On the issue of overpayment, the Board agreed with the grievor that he should not have to pay back this amount as it was part of the offer to convince him to transfer in the Reg F; the grievor was diligent in requesting that his pay level be confirmed before accepting the offer and the error was solely the CF's responsibility. The Board was of the view that the CF had broken a promise made to the grievor who should be compensated accordingly.

The Board noted that in this decision, as well as in previous decisions, the CMP continues to state that remission does not apply to serving members; the Board reiterated its opinion that all Canadians, including CF members, have recourse to these remedial provisions of the Financial Administration Act (FAA).

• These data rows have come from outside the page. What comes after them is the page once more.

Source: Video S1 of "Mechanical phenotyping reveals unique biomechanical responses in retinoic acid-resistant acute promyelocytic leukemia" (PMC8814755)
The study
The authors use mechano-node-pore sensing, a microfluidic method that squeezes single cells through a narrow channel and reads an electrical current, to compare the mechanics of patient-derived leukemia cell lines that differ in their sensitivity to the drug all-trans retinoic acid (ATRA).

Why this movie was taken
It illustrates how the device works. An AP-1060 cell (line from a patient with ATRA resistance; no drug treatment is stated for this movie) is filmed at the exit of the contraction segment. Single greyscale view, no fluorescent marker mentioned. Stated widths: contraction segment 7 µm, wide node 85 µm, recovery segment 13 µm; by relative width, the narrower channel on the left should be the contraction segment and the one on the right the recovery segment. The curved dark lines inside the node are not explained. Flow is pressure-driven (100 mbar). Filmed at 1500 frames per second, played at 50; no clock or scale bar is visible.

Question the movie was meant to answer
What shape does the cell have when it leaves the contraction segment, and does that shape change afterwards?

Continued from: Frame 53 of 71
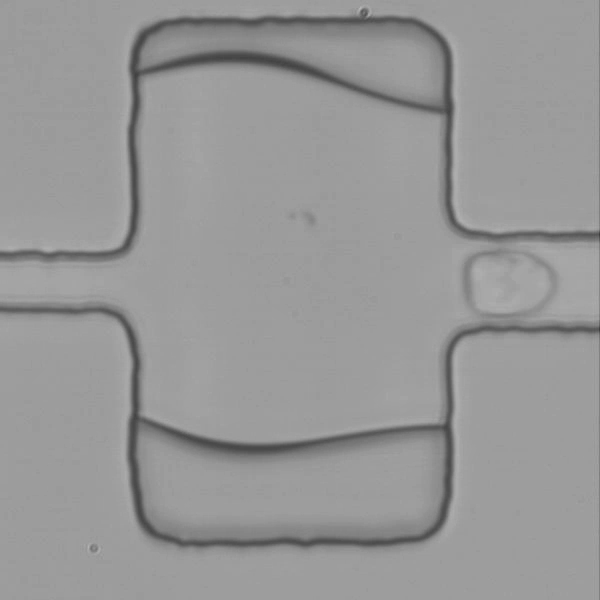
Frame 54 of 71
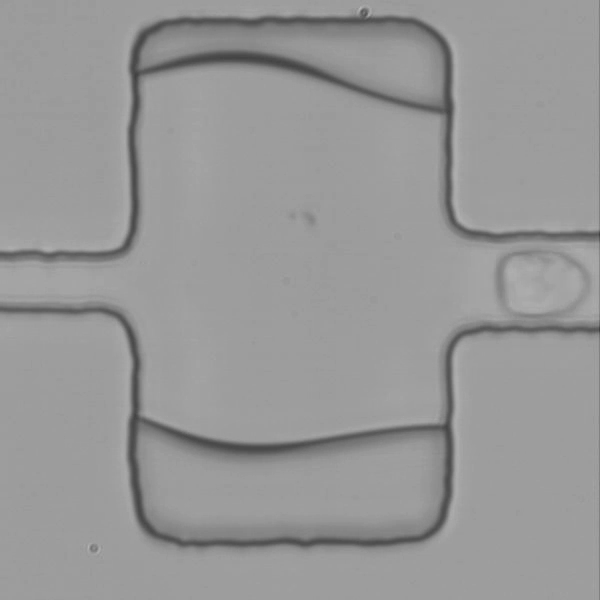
The AP-1060 cell now lies wholly inside the recovery segment and travels at close to a steady speed, still holding its blunt-rear, tapered-nose shape about 22 ms after release. It advances about as far as in the previous 0.7 ms step, which supports the view that its acceleration has ended. With the pull gone, it goes from about 1.365 to 1.355 times as long as wide, so the slight stretch it took on at the mouth is perhaps already relaxing, though one step is near the limit of the measurement. Such a quick give and return would be elastic. The dark patch stays beneath the same flank.

The setting changes how this shape can be read: channel flow, faster along the middle than at the walls, can itself favour a rounded front and flat rear. Because the cell carried this form through the slow node, the flow here did not create it, but could help keep it. Resistance from cytoplasm, nucleus and cytoskeleton remains the likelier cause.

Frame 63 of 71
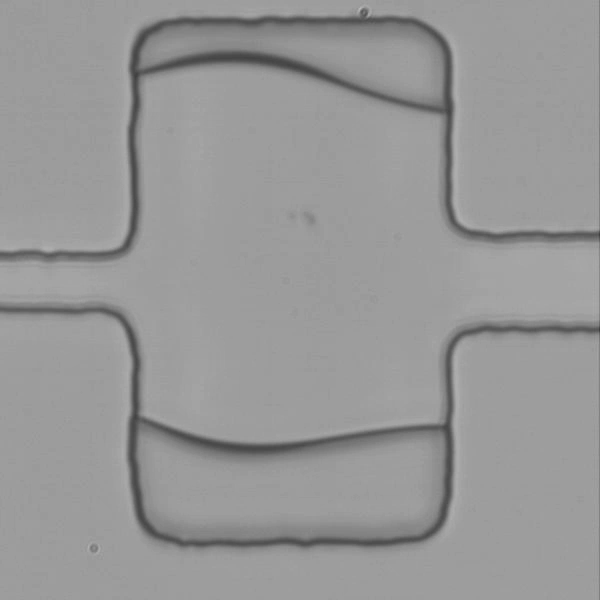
The AP-1060 cell leaves view down the recovery segment still carrying most of the deformation from its squeeze. Its rear advances about 5.5 µm per frame (near 8 mm/s) at a constant rate, which confirms that it had reached a steady speed. At about 23 ms after release, its blunt rear and both softened corners are still there as the nose passes out of view. By 24 ms only a sliver of the rear remains, and then the cell is gone.

For this cell, the answer is two-phased: it came out bullet-shaped, widened within a millisecond or two, then rounded only slowly, from about 1.42 to 1.34 times as long as wide over the next 17 ms while its rear corners softened. The stream then stretched it slightly as it entered the segment. Elastic spring-back probably explains the first phase, and viscous cytoplasm, nucleus and cytoskeleton the second. Whether it becomes fully round later, or stays partly deformed, happens beyond this view.

The cell leaves no visible fragments behind, so nothing suggests gross rupture, though small membrane damage would not show here. No second cell has appeared.

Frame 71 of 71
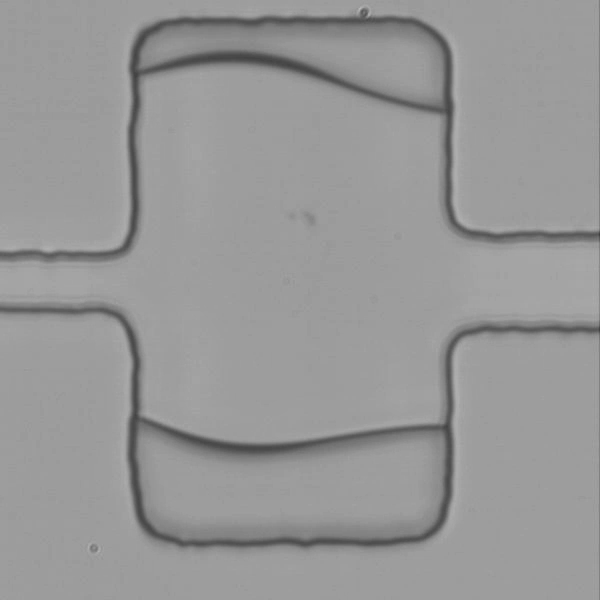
The AP-1060 cell is out of view, and nothing visibly changes over the last 5 ms: no second cell appears and no fragments trail behind. The curved lines and the stuck speck also stay put, so the cell's passage left no visible disturbance in the node, and the boundaries were steady throughout the test of its recovery.

The movie therefore ends with one passage by one cell. That cell shows quick partial widening, probably elastic, followed by slow, incomplete rounding across the node, probably held back by viscous cytoplasm, nucleus and cytoskeleton. It left with most of its bullet shape, so whether the slow phase would end in a round cell or a lasting deformation is unresolved. With no untreated-versus-ATRA or sensitive-line comparison here, the behaviour cannot be tied to drug resistance.

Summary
Pressure-driven flow pushes an acute promyelocytic leukemia cell through a channel narrower than itself. Its cortex, cytoplasm and nucleus must deform, and their elastic and viscous properties set how it recovers. The cell's front enters view at about 10 ms, and by 12 ms it reaches the exit, squeezed from wall to wall with a rounded front and flat rear. Once free, at about 13 ms, it has widened to about 11 µm within a millisecond or so, probably by elastic recoil helped by the spreading flow, while shortening by only a few percent. How much it widened is uncertain, between about a tenth and a half, because the blurred channel wall hides the confined width.

It then crosses the node as a bullet about 15 µm long and 11 µm wide, rounding slowly from about 1.42 to 1.34 times as long as wide. It tilts to about 16°, then swings back into line as the stream converges, its interior turning with its outline. From about 30 ms the stream speeds it into the recovery segment, stretching it by only about 1%. It leaves view at about 37 ms, still longer than wide and blunt at the rear, and no second cell follows.

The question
The movie answers most of it. The AP-1060 cell leaves the contraction segment as a bullet, with a rounded leading end and flat, cornered rear (frames 19–21). Its shape does change afterwards, in two phases. It widens quickly at the exit, then rounds slowly across the node (frames 21–46): its excess length over width falls by nearly a fifth, the rear corners blunt from a radius of roughly 1.8 to 2.6 µm, and the flat rear bows slightly. Rounding stops as the converging stream pulls on it (frames 46–49), and a slight stretch follows (frames 50–52). The cell is far from circular about 20 ms after release. Its shape before the squeeze and beyond the view is unseen, so slow full recovery and partly lasting deformation cannot be separated.

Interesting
1. The cell seems to recover in two phases: widening in 1–2 ms, then slow rounding that would take tens of milliseconds or more to finish. Elastic cortex and slower viscous cytoplasm or nucleus could explain this. The stiffness and viscosity of HL-60 leukemia cells in another flow assay imply about 10 ms (PMC6346011), and epithelial cells in this kind of device recovered at once, within 40 ms, or later (PMC5958920). Confidence in the slow rounding is high, in its cause moderate, as flow and roof or floor contact may contribute. Film many cells farther downstream at several pressures, with actin or myosin inhibited.

2. The dark patch and mottling keep their places as the cell tilts and then turns back by about 15°. The interior may be gel-like, or the patch anchored to nucleus or cortex. Confidence is high for co-movement, low for the cause. Label the nucleus and granules, and track them during exit.

3. The accelerating stream lengthens the cell by only about 1%, and the stretch perhaps begins to relax once the speed is steady. Fluid stress is probably small beside cell stiffness, so the walls do nearly all the deforming. Confidence is moderate. Map the flow with beads, raise medium viscosity, and compare softened cells.

The Board recommended the CDS uphold the grievance.

The Board recommended the CDS acknowledge the CF error that led to a breach of promise with respect to the rank and pay granted to the grievor on transfer to the Reg F and that the CDS consider providing financial redress for the breached promise through any mechanism available to him within the context of the grievance process.

Alternatively, the Board recommended the CDS forward the file to the Director Claims and Civil Litigation, with support and explanation, for review as a potential claim of breach of contract.

Alternatively, the Board recommended the CDS direct departmental authorities to prepare a TB submission requesting support for the remission of the debt, as per section 23 of the FAA.

Shoud the CDS request that a TB submission be prepared and submitted, the Board recommended the CDS suspend the recovery actions until the TB Ministers have rendered their decision.

The Board recommended the Comd CFRG be informed that in situations where Queen's Regulations and Orders for the Canadian Forces sub-paragraph 7.06(1)(b) is applicable, he is the appropriate IA.

The Board recommended the CMP be informed that subsection 23 (2.1) of the FAA regarding remission remains available to CF members.

CDS Decision Summary

CDS Decision Date: 2015–04–08

Case withdrawn at Final Authority level.